The white church on Heliotrope Avenue, nestled among the single-family homes, has a steeple that peeks out over the street’s trees.
On Friday, about 10 members of the Delacy-Happ clan huddled around the altar where Joyce, 77, and Laurie, 78, first said their vows. This time, everyone was there to commemorate the duo’s five decades together.
Just about the time the clock struck 11 a.m., the time they were first married, the two kissed. The couple were then joined by their three children — twins Sue Delacy and Sharon Hayden, 47, and son Steve Delacy, 44 — as well as other family members and their 43-year-old nephew who lives in New York.
“I couldn’t miss this kind of celebration,” said nephew Scott Pfeiffer, who remembers putting on skits for his favorite aunt and uncle.
Joyce’s brother, Doug Happ, 70, was serving in the military in Biloxi, Miss., at the time the two were married.
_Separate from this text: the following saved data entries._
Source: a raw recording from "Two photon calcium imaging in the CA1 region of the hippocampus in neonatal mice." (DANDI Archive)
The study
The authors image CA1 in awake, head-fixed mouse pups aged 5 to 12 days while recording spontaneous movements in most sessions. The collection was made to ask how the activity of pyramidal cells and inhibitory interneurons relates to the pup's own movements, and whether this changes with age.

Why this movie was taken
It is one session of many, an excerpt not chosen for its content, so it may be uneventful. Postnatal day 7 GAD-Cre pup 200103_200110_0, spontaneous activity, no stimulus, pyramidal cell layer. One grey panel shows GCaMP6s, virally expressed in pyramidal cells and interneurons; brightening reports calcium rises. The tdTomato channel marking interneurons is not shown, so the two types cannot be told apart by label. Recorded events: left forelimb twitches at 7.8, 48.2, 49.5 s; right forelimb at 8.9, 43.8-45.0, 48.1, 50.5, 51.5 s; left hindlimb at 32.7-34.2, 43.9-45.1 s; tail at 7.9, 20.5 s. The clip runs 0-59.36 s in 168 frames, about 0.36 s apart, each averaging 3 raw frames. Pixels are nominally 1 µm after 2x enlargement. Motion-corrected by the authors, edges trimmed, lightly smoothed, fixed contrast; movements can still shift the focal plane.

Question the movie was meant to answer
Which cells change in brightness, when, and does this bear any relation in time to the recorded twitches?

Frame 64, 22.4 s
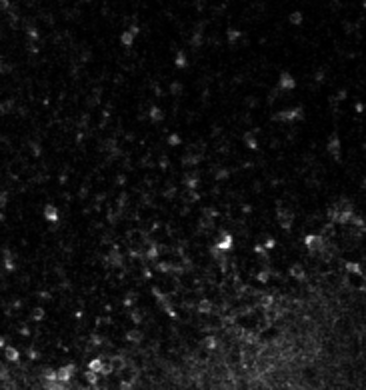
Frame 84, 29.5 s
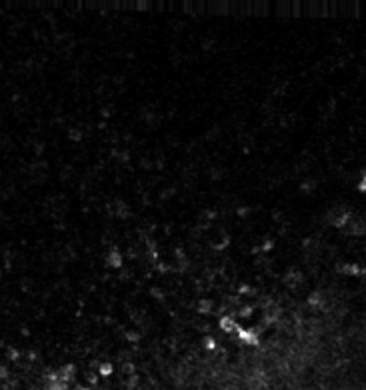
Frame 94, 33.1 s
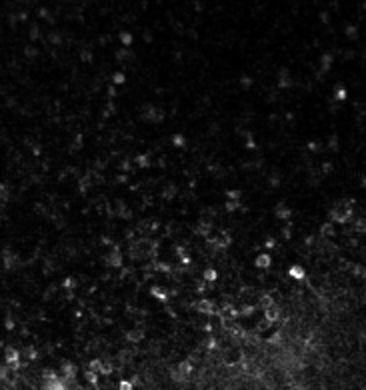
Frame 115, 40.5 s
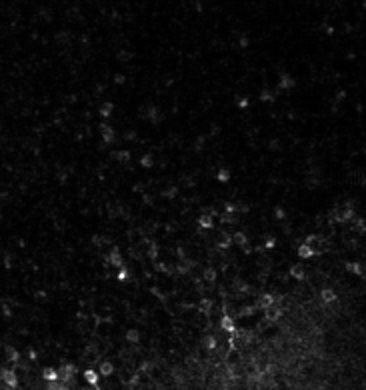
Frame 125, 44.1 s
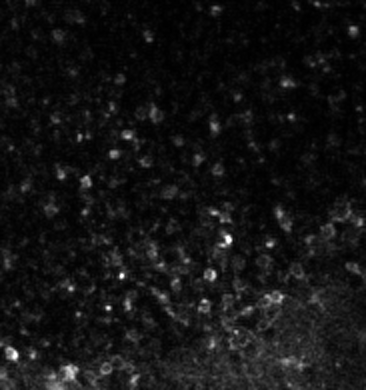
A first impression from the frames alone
A branched neuropil neuron fires mainly when the pyramidal layer is fading or quiet. Seen: the two trunks relight together near 20.3, 37.0, 48.7 and 53.7-54.4 s, and weakly at 35.5 s. The 37 and 54 s events fall while the layer is running down. The 48.7 s event comes just after a dip. Through the broad waves at 8.2, 33.8, 44.1 and 51.9 s the structure is not obvious. The lit arbor looks longer at 20.3 and 54.0 s than at 37.0 s, so the strength of invasion may vary. Inference: this could be a dendritic-layer interneuron with separate drive, inhibited or silent during waves and released as they end. The layer's decline begins before it lights, so it is not shown to end the waves. Two coupled cells or a pyramidal dendritic arbor remain possible.

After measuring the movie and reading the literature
A branching neuron not recruited by population waves
In a week-old mouse pup's hippocampus, one branching nerve cell lit up five times in a minute, never at the peaks of the six shared waves of activity, unlike most active cells nearby, but five events are too few to show that it avoids the waves rather than firing at random.

The tests that would settle the interpretation, namely the full session, the tdTomato label and a z-stack, cannot be run on this clip; and the main test of wave avoidance came out against it. Zero of five arbor onsets fall in wave windows, but these cover only 25-32% of frames, so random timing would often do the same (p 0.15-0.32).

What is seen is solid but small. A structure with two or more thick trunks and long beaded branches lies at the lower edge of this P7 CA1 field. Its branches flash together in five of five events, at 20.3, 35.5 (weak), 37.0-37.7, 48.3-48.7 and 53.7-54.0 s, and fade within about a second. Neighbouring somata are unchanged across all five onsets and the tissue barely shifts. It is dark at population peaks, with or without background subtraction; the slight excess at 51.5 s is the tail of an earlier event.

The projection, averaging and excerpting could not have made these flashes: they appear in single displayed frames, on several consecutive frames. Averaging three raw frames limits timing to about 0.36 s, which blurs the comparison with twitches. Excerpting could easily have produced the apparent phase, because one minute gives five events and six waves. The first reader and I also chose the cell and the slope statistic after seeing the movie.

Comparison with other cells is more favourable. Most active somata start during rises; none of 141 has so low a preceding slope, and random draws from 664 soma onsets almost never do, although those draws ignore clustering. So this neuron was not recruited as the somata were. Missing the waves is not unique: 4 of 48 frequently active somata also had no wave-time onset. A preference for wave ends is only marginal: slope p 0.036 over 2 s but about 0.1 over 3 s; four of five onsets 1-3.2 s after a peak, p 0.036, or 0.083 without the weak event. Brightness of the layer at onset is average (p 0.46), and three of six waves are followed by nothing within 3 s. Two onsets coincide with twitches, which chance also allows (p 0.11-0.22).

No similar arbor appears in five other movies, and 2 of 214 somata there share the phase.

Cell type, inhibition and release are untested; a pyramidal arbor remains possible. The nearest opened work is the review stating that adult OLM interneurons fire only late in ripples. What remains new is one unidentified P7 example. The source paper passages read report averages and somatic ROIs.

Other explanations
1. Low-rate cell firing independently of the waves. For: p 0.15-0.32 for missing the waves, level p 0.46, 3 of 6 waves followed by nothing. Against: preceding slope and post-wave clustering at p about 0.03-0.1, uncorrected. About 0.55; currently as good as or better than a phase preference.
2. Twitch-driven cell. For: 2 of 5 onsets lie within 0.24 s of a twitch (20.26 against 20.5 s; 48.34 against 48.1-48.2 s), and the 20.26 s frame starts before its twitch. Against: coincidence p 0.11-0.22; the other three onsets follow by 2.2-4.3 s from twitch start; other twitches bring no event. About 0.12.
3. Pyramidal dendritic arbor. For: a nearby soma (x 227, y 323) lights branches running into the same neuropil at 34.5 and 45.9 s. Against: that soma does not follow the arbor (r 0.01), and the arbor spreads over more than 100 µm in one plane from several trunks. About 0.35. Not decidable without tdTomato.
4. Two coupled cells: the two trunks never separate in 5 events but their junction is not resolved. About 0.1.
5. Axial shift: would alter neighbouring somata, which did not change. About 0.03.
6. Masking by bright neuropil: the unsubtracted trace is also near its median at five peaks. About 0.03 for main-sized events; a small event like that at 35.5 s could be missed in a wave, which is untested.

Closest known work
Nearest: PMC3644622 (opened, passages), a review stating that adult CA1 OLM interneurons are silent in the fast ripple and fire only toward the end of the sharp-wave ripple. Same: silent in the population event, firing late. Differs: adult, identified cells, events of about 100 ms; here P7, unidentified, events of seconds. What is left as new: one unidentified example at P7, in vivo, not shown to be a rule.
PMC7548694 (opened, passages): model with unidentified anti-ripple interneurons, silent in ripples and tonic outside. Differs: model; this arbor is mostly dark between waves too.
PMC9363116 (source, opened): same preparation, average interneuron co-activation after movement; no single counter-phase cell in passages read.
PMC6428725 (opened, passages): dendritic calcium in adult oriens/alveus interneurons with spreading and local events. Same: horizontal arbors; differs: adult, locomotion.
PMC11501041 (opened, passages): adult interneurons and pyramidal synchrony; no neonatal counter-phase cell in passages read.
PMC5572250 (search result only, not opened): review of early hippocampal network activity.

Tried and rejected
Lagged correlation of arbor onsets with population: weak, at most 0.26 among the lags listed, 1.8-2.8 s after the population. Zero-lag correlation -0.11, uninformative. Population slope at the onset itself (p 0.095) and crude deconvolution (p 0.125): not significant. Soma-onset rate at arbor onsets: low-side p 0.14. Wave avoidance against random timing: p 0.15-0.32. Twitch coincidence: p 0.11-0.22. Parent-soma search by pixel correlation: strong hits only on the arbor's own far branches; best elsewhere 0.53 at a speck. Wrong coordinates for the neighbouring trunk soma in a check, corrected in a check.

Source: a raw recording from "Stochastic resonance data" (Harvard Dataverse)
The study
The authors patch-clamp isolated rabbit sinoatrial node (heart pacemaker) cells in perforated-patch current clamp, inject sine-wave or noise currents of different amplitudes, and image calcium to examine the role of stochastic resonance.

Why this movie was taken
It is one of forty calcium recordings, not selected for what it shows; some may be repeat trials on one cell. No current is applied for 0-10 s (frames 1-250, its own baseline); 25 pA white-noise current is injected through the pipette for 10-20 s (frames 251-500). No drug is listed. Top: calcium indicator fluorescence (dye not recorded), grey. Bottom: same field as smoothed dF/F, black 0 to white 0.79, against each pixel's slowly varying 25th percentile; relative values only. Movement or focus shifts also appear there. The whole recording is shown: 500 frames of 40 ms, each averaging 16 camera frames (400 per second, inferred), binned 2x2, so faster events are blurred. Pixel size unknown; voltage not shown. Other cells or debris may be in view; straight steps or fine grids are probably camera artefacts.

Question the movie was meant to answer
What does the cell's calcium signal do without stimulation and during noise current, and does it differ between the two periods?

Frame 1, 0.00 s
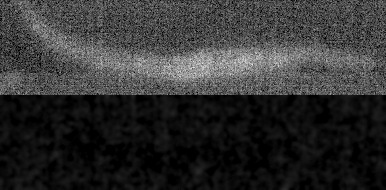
The cell is an isolated rabbit sinoatrial node myocyte, a long, thin, bent spindle whose indicator signal is strongest in the middle, probably because the cell body is thickest there, and fades along its tapering ends. Such cells normally pace themselves with two coupled oscillators. At the surface membrane, HCN channels and L- and T-type calcium channels drive slow diastolic depolarisation and then the action potential. Inside, ryanodine receptors on the sarcoplasmic reticulum release small local calcium bursts late in diastole; the sodium-calcium exchanger extrudes that calcium and carries inward current, pushing the membrane toward threshold. The action potential then triggers release throughout the cell, and SERCA refills the store. Some isolated cells do not fire, and in them these releases stay small and poorly synchronised. The experiment asks whether noise current, starting at 10 s, changes this calcium activity, perhaps by lifting a subthreshold membrane across threshold.

No current is being injected yet, and the cell's cytosolic calcium is at its low level: the dF/F map is nearly black along the whole cell, with only faint mottling that matches the empty bath. One frame cannot tell a dormant cell from one caught between beats; the coming seconds should.

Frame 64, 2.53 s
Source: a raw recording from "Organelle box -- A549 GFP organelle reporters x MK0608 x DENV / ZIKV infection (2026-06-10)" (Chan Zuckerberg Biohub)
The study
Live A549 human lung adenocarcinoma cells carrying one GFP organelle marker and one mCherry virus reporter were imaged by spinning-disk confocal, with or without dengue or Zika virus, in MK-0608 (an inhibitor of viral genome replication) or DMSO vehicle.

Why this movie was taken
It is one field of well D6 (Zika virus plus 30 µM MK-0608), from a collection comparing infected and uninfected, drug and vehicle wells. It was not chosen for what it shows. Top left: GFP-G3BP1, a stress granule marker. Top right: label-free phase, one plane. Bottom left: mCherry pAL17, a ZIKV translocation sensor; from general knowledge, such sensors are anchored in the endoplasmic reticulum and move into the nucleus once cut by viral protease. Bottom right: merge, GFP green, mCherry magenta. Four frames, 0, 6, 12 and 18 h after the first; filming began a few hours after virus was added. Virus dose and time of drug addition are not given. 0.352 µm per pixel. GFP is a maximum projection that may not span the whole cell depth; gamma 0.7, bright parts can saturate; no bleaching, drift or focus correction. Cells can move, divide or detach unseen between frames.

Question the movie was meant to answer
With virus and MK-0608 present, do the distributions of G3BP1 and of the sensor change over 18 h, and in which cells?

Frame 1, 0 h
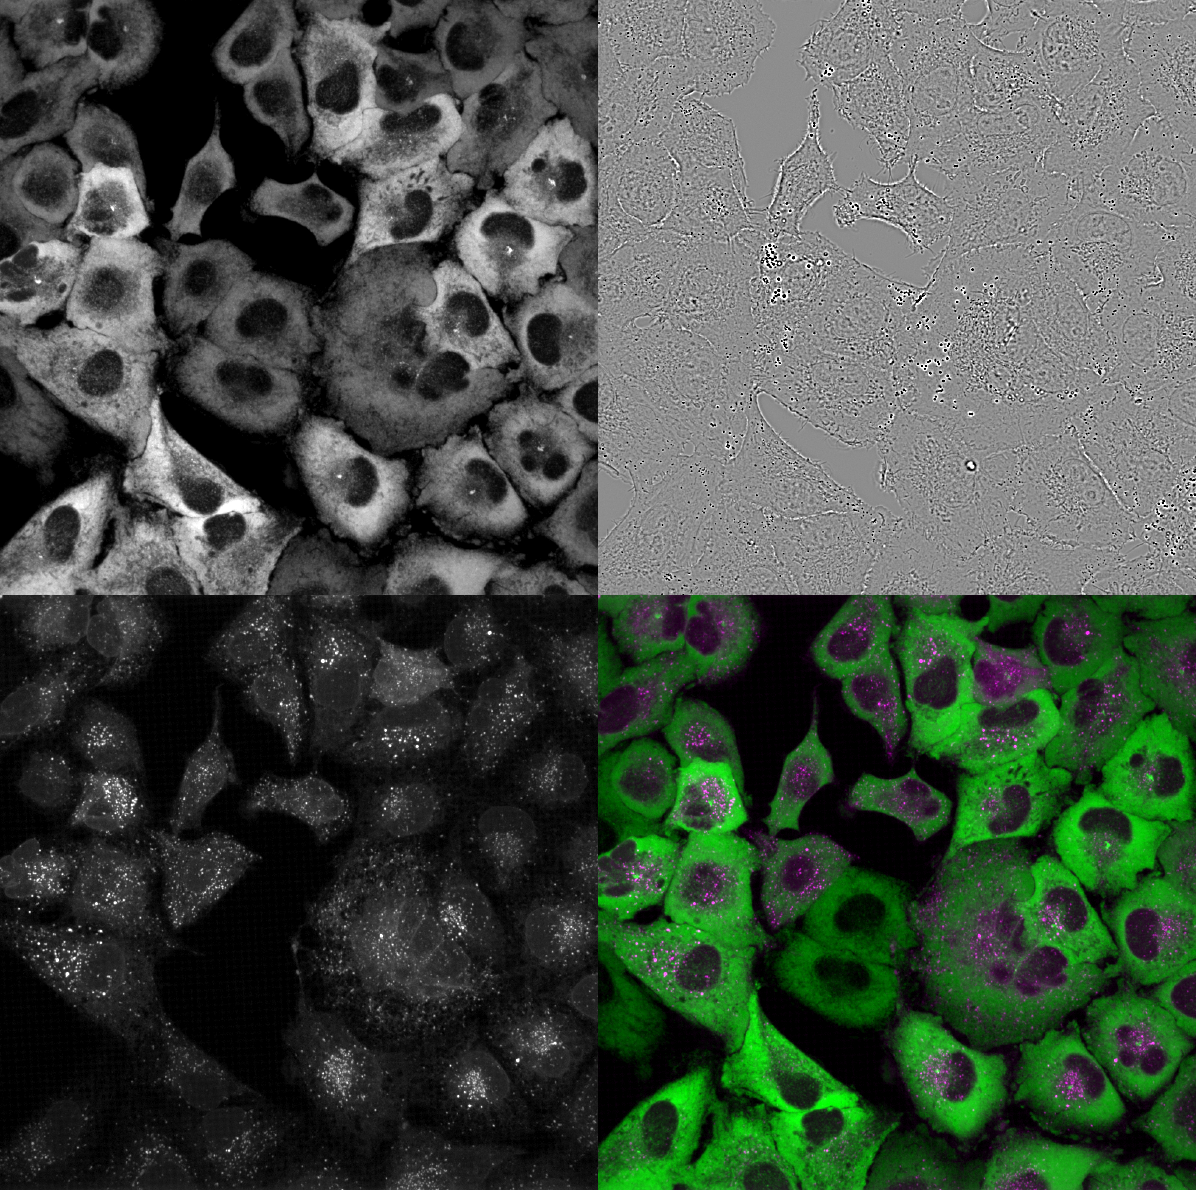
These A549 epithelial cells report on two steps of Zika infection. Zika's RNA genome is translated at the endoplasmic reticulum, where the viral protease would cut the sensor and free mCherry to enter the nucleus. MK-0608 blocks genome copying, so little protease should accumulate beyond what incoming genomes encode. G3BP1 is a cytosolic RNA-binding protein that condenses with stalled mRNAs into stress granules when translation initiation is inhibited, for instance after PKR senses double-stranded RNA. In other work, Zika often dampens that response.

At this point G3BP1 is mostly dispersed: it fills the cytoplasm and is largely excluded from nuclei, at levels that differ between cells. Several cells hold one or two compact G3BP1 foci beside the nucleus. Stress granules are usually numerous and scattered, so these may be aggregates or pericentrosomal accumulations. The sensor sits mainly in cytoplasmic puncta, often clustered near the nucleus, perhaps in lysosomes, where mCherry resists degradation. Some nuclei carry a faint sensor signal, which may be baseline, and two adjoining central cells have almost none, so they could not report infection. The monolayer is spread and attached, and includes a giant cell with several nuclei or nuclear lobes. No cell shows clear sensor translocation, but that does not establish which cells took up virus.

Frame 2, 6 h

Friday was the first time he set foot in the church; he called the experience “very cool.”
Happ and his wife are nine years shy of celebrating their own golden anniversary. He said he remembers throwing his sister and brother-in-law a party — “big doings,” he said — at his Redondo Beach home for their 25th anniversary.
The couple nearly missed their fated meeting more than five decades ago because Laurie initially was going to stay home to watch “Perry Mason” instead of attending a Corona del Mar party.
“About halfway through [the show] I decided ,’Oh, hell, I’ll go to the party,’” Laurie said.
On a trip from Tijuana to watch the bullfights — he liked them, she hated them — the two began to bicker after getting lost in “the middle of nowhere.” Laurie told Joyce, “Look, if we’re going to be arguing like this, we might as well be married.”
The two were wed soon after.
Asked whether in 50 years of marriage if the two ever considered splitting, Joyce joked: “No divorce. But murder, yes.”
The couple’s 50th anniversary coincides with Nov. 11, 2011 — or 11-11-11. The number appears repeatedly on their special date, including the time the duo was hitched (11 a.m.) and the address of the church (at 611 Heliotrope Ave.). The numerological significance is a coincidence, Joyce said, although there may have been some good fortune involved in their decades-long success.
“Well, we lasted 50 years, so that must be good luck,” Joyce said. “I guess we were suited for each other. It went very fast … so we must have been having a good time.”